**Activity:** Copy out every line from the records that includes "printed".

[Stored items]
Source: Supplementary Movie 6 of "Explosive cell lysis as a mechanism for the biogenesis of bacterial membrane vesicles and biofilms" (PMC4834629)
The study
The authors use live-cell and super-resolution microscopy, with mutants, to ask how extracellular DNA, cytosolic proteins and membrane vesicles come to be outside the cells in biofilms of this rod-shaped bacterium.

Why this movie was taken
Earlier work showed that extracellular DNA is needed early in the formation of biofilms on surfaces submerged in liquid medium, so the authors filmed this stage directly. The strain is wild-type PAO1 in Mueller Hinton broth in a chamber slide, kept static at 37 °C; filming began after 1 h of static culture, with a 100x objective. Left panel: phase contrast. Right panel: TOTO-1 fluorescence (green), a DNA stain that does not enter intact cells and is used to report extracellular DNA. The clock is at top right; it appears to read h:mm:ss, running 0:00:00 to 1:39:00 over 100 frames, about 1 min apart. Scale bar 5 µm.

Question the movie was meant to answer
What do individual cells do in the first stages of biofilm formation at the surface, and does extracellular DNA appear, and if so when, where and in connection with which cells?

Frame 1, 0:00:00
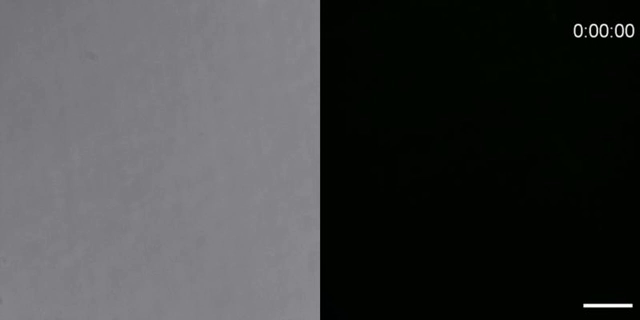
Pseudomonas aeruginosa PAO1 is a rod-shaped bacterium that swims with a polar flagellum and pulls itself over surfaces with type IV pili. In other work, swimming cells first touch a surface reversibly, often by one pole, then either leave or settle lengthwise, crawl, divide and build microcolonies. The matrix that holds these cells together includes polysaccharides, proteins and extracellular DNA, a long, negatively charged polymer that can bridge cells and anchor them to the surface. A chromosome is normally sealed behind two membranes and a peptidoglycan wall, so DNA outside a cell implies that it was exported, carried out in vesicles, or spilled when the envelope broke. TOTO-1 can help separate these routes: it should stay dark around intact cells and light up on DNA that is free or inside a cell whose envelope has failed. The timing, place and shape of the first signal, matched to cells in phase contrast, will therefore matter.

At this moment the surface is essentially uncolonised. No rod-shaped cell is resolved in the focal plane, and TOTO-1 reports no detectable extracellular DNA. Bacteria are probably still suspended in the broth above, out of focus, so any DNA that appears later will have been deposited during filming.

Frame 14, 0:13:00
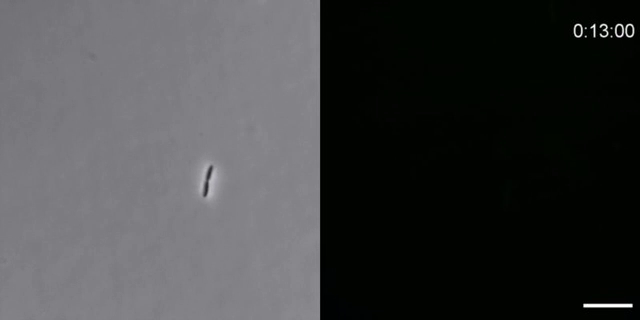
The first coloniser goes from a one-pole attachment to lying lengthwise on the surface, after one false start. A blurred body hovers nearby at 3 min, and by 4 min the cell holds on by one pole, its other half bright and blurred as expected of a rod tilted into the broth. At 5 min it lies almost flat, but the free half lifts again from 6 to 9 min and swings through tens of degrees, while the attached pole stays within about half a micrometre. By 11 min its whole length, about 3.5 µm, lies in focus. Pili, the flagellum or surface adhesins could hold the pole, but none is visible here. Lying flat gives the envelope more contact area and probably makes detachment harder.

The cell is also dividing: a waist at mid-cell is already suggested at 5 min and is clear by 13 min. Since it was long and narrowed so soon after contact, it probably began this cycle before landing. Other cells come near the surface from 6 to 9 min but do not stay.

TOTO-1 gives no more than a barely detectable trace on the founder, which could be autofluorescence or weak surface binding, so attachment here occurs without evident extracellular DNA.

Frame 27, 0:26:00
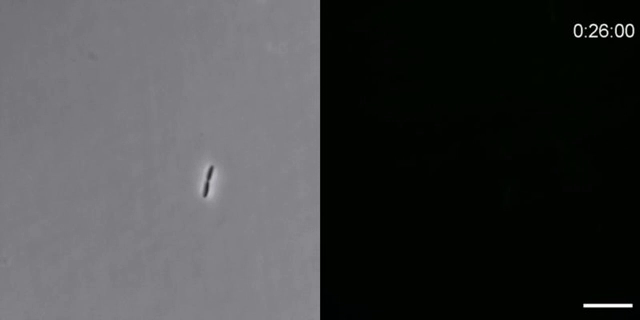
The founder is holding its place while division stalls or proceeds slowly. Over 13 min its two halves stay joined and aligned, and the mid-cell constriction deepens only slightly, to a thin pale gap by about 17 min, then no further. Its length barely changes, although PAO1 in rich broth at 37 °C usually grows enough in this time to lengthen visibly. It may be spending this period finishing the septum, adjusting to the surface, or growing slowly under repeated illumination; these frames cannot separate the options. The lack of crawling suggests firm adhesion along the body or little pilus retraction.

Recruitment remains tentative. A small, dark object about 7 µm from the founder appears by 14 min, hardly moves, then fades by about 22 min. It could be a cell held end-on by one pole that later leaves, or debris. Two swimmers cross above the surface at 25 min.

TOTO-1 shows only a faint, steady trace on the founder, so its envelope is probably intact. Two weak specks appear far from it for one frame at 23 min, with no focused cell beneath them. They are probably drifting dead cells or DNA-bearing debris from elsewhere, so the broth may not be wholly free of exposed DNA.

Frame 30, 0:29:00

==

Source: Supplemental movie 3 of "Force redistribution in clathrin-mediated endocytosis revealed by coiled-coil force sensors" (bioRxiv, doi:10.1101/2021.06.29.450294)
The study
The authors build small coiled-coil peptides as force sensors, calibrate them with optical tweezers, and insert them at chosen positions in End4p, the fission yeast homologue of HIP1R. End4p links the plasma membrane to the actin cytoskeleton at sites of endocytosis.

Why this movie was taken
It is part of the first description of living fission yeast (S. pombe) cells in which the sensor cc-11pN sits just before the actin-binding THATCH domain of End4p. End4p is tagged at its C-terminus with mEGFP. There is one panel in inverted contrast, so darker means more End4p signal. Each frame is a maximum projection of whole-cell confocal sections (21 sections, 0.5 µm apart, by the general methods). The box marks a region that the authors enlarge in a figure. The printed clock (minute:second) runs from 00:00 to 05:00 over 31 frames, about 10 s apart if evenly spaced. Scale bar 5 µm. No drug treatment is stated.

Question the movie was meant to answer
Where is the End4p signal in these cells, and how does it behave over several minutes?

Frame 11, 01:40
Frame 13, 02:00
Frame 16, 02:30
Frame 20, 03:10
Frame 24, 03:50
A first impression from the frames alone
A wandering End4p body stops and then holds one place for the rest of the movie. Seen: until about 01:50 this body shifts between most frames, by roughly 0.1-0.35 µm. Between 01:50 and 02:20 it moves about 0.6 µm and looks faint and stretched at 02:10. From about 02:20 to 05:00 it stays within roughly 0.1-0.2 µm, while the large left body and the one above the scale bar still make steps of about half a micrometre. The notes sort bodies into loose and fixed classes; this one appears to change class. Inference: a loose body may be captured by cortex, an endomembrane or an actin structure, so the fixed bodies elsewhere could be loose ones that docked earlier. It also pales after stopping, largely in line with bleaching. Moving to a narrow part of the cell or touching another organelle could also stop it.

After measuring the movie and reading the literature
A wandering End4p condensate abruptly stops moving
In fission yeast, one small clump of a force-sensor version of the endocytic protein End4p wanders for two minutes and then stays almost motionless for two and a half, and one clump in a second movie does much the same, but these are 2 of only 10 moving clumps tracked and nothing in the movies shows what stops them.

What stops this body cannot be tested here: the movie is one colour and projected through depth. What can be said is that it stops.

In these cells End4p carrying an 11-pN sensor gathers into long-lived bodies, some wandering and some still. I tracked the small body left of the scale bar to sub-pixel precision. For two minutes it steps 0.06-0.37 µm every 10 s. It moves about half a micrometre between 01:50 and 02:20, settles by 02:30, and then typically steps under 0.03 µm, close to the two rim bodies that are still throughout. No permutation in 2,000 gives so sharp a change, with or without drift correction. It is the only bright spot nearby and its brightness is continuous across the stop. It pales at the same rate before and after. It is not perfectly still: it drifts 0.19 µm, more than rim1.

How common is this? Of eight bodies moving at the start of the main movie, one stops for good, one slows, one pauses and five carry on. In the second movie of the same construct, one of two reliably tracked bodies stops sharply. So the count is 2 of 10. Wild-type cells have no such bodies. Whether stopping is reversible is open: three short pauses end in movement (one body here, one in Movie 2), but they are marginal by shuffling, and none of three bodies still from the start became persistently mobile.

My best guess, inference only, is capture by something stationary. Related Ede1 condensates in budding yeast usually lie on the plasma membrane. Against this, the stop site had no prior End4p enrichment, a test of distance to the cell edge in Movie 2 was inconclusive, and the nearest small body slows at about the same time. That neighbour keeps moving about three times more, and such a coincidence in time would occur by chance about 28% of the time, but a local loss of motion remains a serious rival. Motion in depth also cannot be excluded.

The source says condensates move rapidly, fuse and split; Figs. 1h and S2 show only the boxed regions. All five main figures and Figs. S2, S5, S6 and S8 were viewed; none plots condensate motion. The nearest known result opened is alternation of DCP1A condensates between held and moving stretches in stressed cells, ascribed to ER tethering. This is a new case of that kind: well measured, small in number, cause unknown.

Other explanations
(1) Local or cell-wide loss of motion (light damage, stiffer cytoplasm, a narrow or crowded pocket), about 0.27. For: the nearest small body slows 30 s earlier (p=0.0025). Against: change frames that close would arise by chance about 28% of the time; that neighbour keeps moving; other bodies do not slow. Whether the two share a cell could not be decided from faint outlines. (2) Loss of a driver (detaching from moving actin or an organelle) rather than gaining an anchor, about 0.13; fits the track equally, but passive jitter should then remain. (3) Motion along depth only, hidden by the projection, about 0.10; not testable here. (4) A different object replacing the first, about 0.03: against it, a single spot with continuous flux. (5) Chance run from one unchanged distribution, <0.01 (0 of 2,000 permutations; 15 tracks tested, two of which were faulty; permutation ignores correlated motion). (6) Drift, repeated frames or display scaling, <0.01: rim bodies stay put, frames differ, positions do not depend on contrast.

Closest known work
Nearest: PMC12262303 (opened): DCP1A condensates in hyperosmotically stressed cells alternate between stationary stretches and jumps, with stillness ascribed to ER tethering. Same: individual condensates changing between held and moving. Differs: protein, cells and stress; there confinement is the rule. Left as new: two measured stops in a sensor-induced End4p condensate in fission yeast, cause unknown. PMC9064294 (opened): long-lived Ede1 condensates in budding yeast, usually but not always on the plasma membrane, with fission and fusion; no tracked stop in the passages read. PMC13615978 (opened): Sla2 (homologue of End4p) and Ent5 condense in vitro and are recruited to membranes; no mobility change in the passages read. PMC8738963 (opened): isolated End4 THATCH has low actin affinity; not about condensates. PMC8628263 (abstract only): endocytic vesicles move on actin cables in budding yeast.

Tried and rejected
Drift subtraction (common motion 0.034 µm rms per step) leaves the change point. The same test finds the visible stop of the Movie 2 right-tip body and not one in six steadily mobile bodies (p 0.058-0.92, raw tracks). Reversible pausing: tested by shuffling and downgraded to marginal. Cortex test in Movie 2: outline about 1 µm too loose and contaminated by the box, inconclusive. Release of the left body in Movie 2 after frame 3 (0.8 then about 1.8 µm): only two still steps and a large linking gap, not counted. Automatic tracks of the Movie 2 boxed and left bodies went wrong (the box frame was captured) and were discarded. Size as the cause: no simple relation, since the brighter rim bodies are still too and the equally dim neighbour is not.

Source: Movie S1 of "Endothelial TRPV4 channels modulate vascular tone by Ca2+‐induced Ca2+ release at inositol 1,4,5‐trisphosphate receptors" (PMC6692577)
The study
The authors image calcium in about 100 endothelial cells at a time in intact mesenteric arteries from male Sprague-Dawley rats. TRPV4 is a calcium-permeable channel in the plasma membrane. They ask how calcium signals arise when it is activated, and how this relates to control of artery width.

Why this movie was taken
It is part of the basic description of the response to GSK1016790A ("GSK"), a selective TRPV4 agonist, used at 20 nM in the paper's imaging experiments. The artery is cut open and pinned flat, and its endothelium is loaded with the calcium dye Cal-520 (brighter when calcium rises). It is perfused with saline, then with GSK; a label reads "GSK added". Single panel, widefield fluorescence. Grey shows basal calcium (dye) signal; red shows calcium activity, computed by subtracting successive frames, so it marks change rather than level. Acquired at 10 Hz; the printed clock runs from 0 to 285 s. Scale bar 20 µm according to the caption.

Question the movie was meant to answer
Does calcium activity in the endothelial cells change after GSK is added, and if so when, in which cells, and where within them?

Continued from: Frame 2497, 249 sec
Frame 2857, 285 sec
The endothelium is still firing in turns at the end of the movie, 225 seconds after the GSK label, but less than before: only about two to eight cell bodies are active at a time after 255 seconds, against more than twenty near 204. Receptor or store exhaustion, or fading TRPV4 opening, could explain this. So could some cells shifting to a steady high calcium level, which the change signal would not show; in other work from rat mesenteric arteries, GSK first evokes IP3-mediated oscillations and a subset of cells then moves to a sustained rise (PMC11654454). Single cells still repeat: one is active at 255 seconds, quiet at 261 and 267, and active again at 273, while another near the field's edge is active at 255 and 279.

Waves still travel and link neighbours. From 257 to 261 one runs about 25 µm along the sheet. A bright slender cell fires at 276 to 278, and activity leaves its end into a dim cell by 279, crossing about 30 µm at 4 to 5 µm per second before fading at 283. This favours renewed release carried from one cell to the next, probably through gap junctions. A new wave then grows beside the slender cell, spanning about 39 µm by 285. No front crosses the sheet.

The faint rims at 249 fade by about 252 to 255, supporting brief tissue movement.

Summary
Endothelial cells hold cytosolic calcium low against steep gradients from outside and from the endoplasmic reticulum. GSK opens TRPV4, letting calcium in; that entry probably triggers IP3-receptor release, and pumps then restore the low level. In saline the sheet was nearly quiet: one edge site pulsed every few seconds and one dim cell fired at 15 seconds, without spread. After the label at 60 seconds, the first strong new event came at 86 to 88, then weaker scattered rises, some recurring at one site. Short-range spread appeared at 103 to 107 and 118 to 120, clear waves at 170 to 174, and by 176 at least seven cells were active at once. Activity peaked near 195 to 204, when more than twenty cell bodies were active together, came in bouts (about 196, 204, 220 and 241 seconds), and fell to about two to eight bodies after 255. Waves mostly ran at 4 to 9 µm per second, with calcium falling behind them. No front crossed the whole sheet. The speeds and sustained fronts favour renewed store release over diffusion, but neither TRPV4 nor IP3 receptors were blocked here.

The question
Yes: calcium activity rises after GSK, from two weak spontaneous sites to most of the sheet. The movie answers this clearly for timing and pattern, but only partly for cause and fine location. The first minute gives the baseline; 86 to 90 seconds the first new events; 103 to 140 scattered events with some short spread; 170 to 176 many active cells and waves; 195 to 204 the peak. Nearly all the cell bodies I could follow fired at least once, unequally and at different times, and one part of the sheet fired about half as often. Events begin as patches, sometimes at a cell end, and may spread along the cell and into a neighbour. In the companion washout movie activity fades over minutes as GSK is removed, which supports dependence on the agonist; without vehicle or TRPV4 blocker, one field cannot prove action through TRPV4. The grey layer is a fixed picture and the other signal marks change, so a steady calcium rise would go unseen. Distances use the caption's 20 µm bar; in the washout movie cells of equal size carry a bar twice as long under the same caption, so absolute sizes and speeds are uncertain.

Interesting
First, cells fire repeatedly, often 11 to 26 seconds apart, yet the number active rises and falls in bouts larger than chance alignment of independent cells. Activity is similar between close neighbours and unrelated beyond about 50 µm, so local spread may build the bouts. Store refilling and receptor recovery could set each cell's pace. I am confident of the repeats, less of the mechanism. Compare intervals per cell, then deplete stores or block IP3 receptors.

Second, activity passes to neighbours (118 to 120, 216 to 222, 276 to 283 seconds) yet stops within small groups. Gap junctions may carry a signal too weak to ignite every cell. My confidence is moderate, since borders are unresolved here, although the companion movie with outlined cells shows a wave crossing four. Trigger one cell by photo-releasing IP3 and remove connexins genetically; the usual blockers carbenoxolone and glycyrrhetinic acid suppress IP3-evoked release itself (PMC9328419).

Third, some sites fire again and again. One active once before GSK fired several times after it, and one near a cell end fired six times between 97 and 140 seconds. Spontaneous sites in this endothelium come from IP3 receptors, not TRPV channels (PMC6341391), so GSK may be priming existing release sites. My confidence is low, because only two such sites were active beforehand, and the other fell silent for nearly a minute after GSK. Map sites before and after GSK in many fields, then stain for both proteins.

**Task solution:**
It is part of the first description of living fission yeast (S. pombe) cells in which the sensor cc-11pN sits just before the actin-binding THATCH domain of End4p. End4p is tagged at its C-terminus with mEGFP. There is one panel in inverted contrast, so darker means more End4p signal. Each frame is a maximum projection of whole-cell confocal sections (21 sections, 0.5 µm apart, by the general methods). The box marks a region that the authors enlarge in a figure. The printed clock (minute:second) runs from 00:00 to 05:00 over 31 frames, about 10 s apart if evenly spaced. Scale bar 5 µm. No drug treatment is stated.
It is part of the basic description of the response to GSK1016790A ("GSK"), a selective TRPV4 agonist, used at 20 nM in the paper's imaging experiments. The artery is cut open and pinned flat, and its endothelium is loaded with the calcium dye Cal-520 (brighter when calcium rises). It is perfused with saline, then with GSK; a label reads "GSK added". Single panel, widefield fluorescence. Grey shows basal calcium (dye) signal; red shows calcium activity, computed by subtracting successive frames, so it marks change rather than level. Acquired at 10 Hz; the printed clock runs from 0 to 285 s. Scale bar 20 µm according to the caption.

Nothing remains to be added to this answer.